Gemeinderat,
43. Sitzung vom 19.05.2004, Wörtliches Protokoll - Seite 28 von 78
Es ist eine entscheidende Aufgabe des Strategieplans, für diese Entwicklung eine tragfähige, visionäre und trotzdem realistische Perspektive zu entwerfen. Wir brauchen weit über die Tagespolitik hinaus eine langfristig orientierte Strategie, die in der Kooperation aller wichtigen Akteure und Partner konsequent umgesetzt wird. Zukunftsfähige Stadtentwicklung kann weder im Alleingang einer Stadt erfolgen noch sich auf einen urbanen Kernbereich beschränken. Für uns bedeutet das die Notwendigkeit der Forcierung einer gemeinsamen Entwicklungsstrategie für Wien und das nähere Umfeld, die Stärkung der Vienna Region und die Entwicklung der staatsgrenzenüberschreitenden Europaregion CENTROPE mitten im neuen Europa.

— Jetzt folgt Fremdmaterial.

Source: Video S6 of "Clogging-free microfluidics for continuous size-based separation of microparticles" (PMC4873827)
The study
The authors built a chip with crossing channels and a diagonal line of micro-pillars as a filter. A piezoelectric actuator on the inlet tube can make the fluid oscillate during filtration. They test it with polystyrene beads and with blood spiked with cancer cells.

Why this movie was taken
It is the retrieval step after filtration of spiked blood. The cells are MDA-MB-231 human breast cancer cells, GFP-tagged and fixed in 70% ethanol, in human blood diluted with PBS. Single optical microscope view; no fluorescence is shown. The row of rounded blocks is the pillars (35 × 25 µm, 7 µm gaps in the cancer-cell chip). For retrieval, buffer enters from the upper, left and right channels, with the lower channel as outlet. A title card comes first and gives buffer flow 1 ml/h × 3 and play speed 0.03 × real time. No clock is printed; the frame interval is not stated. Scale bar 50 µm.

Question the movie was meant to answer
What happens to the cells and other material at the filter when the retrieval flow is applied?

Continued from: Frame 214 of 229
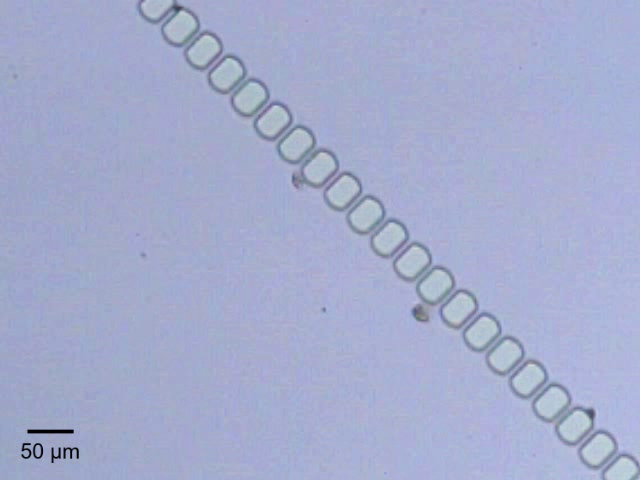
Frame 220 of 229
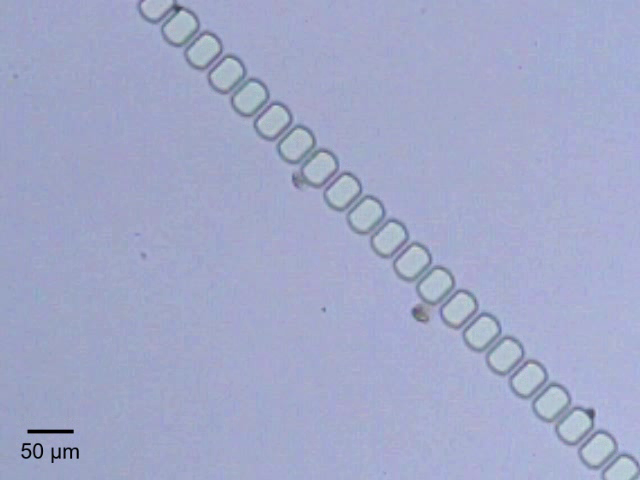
The residue on the filter does not visibly change: both holdouts keep their position and posture, the two small bodies on the opposite face stay put, and no cell detaches or passes through. Without moving material to show flow, this stillness does not further test how strongly they are attached.

Their positions do qualify my earlier reading of firm bonding. Both holdouts sit at pillar corners beside gap exits, so buffer crossing the filter should pull on them, but fluid slows toward any solid surface. A body lying against a pillar, floor or ceiling would feel less drag than the outer cells of the original clusters did. Modest stickiness in a slow layer could therefore be enough, and unusually strong bonding is not required. The lower holdout still joins its pillar through paler material, perhaps coagulated protein or debris, which would add an anchor. Neither can be identified as a cancer cell without its GFP signal.

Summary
The pillar filter holds back cells too large or stiff for its 7 µm gaps, and reversed buffer drag lifts them off. These ethanol-fixed cells cannot move by themselves. By frame 91 a loaded bed is visible on one face, up to about three cell widths deep. Its long stillness is mostly a few images repeated until about frame 134; fresh frames from then to 142 still show no movement, probably because effective flow had not arrived. Between frames 142 and 145 the bed breaks up, with many stacked outer cells among the first to go, and by frame 147 most of it is streaming toward the lower outlet at rising speed. By frame 152 the loaded face is almost bare. That takes about 10–12 ms if playback is 25–30 frames per second, though repeated images make timings approximate. A fast, faint streak crosses from the left channel around frames 158–160. Around frames 167–175 both holdouts tip away from the outlet and return, while a clump enters at the filter's lower end and leaves, which fits a brief backflow. A slower straggler crosses at frames 187–193. From then to frame 220 the residue stays unchanged: two holdouts on the loaded face and two small bodies opposite.

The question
When retrieval flow takes hold, nearly all retained material detaches within a few frames and is carried toward the lower outlet. Frames 142–152 show this best, and comparing frames 91 and 195 shows the result: a crowded face reduced to two obvious holdouts. The movie answers clearly that capture is physically reversible in this stretch of filter. It answers only partly what was retrieved. The authors call the two holdouts cancer cells, but no GFP is shown, and large white cells, aggregates and cancer cells overlap in size. The movie also does not show collection at the outlet, count cells or cover the rest of the filter. The fixed cells cannot tell us about viability or how living cells would release.

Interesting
First, nearly all the gaps look open both before and after release, so the cells probably stopped at the entrances. Ethanol stiffening may explain this easy release; in other work, living MDA-MB-231 cells about 18 µm across squeezed into 8–12 µm channels within about 6–15 ms [PMC10786721], so living cells could wedge here, or escape. I am moderately sure of the shallow seating and unsure of the cause. Comparing live and fixed cells at matched pressure would test it.

Second, stacked cells separate almost at once while two surface-bound bodies persist, and both tip and return around frames 167–175, as if on flexible tethers. The lower one was an outer neighbour of a cell at a gap mouth, and it outlasted that cell, so being close to a gap did not decide which stayed. The authors suspect fibrin, activated because over five hours passed before filtration ended; MDA-MB-231 cells can promote clotting through tissue factor [PMC3394220], though fixed cells may not. Slower flow near walls could also protect the holdouts. My confidence is low to moderate. Fibrin staining, a fibrin-digesting rinse, and stepped flow with tracer beads would separate bonding from shelter.

Third, the bed mixes dense and paler bodies, perhaps cancer cells with white cells, red cells or damaged cells. I am fairly sure it looks mixed, but not of the identities. GFP imaging with CD45, a red-cell marker and a DNA stain would show which types are retained, released or left behind.

Diese Europaregion konnten wir gemeinsam mit
Niederösterreich und dem Burgenland und zusammen mit den Städten und Regionen
Bratislava, Brünn, Györ und Sopron starten. Es ist für mich mehr als ein
Detail, dass die Namensfindung zu CENTROPE von jenem aus Wien initiierten
Cernet-Projekt gestartet wurde, das die Schulen der gemeinsamen Regionen
vernetzt. Die Kinder und Jugendlichen von heute, die ZentraleuropäerInnen der
Zukunft, haben sich diesen Namen selbst ausgesucht und die Wirtschaftsförderer
der Region haben ihn für eine gemeinsame Bewerbung des Standorts übernommen.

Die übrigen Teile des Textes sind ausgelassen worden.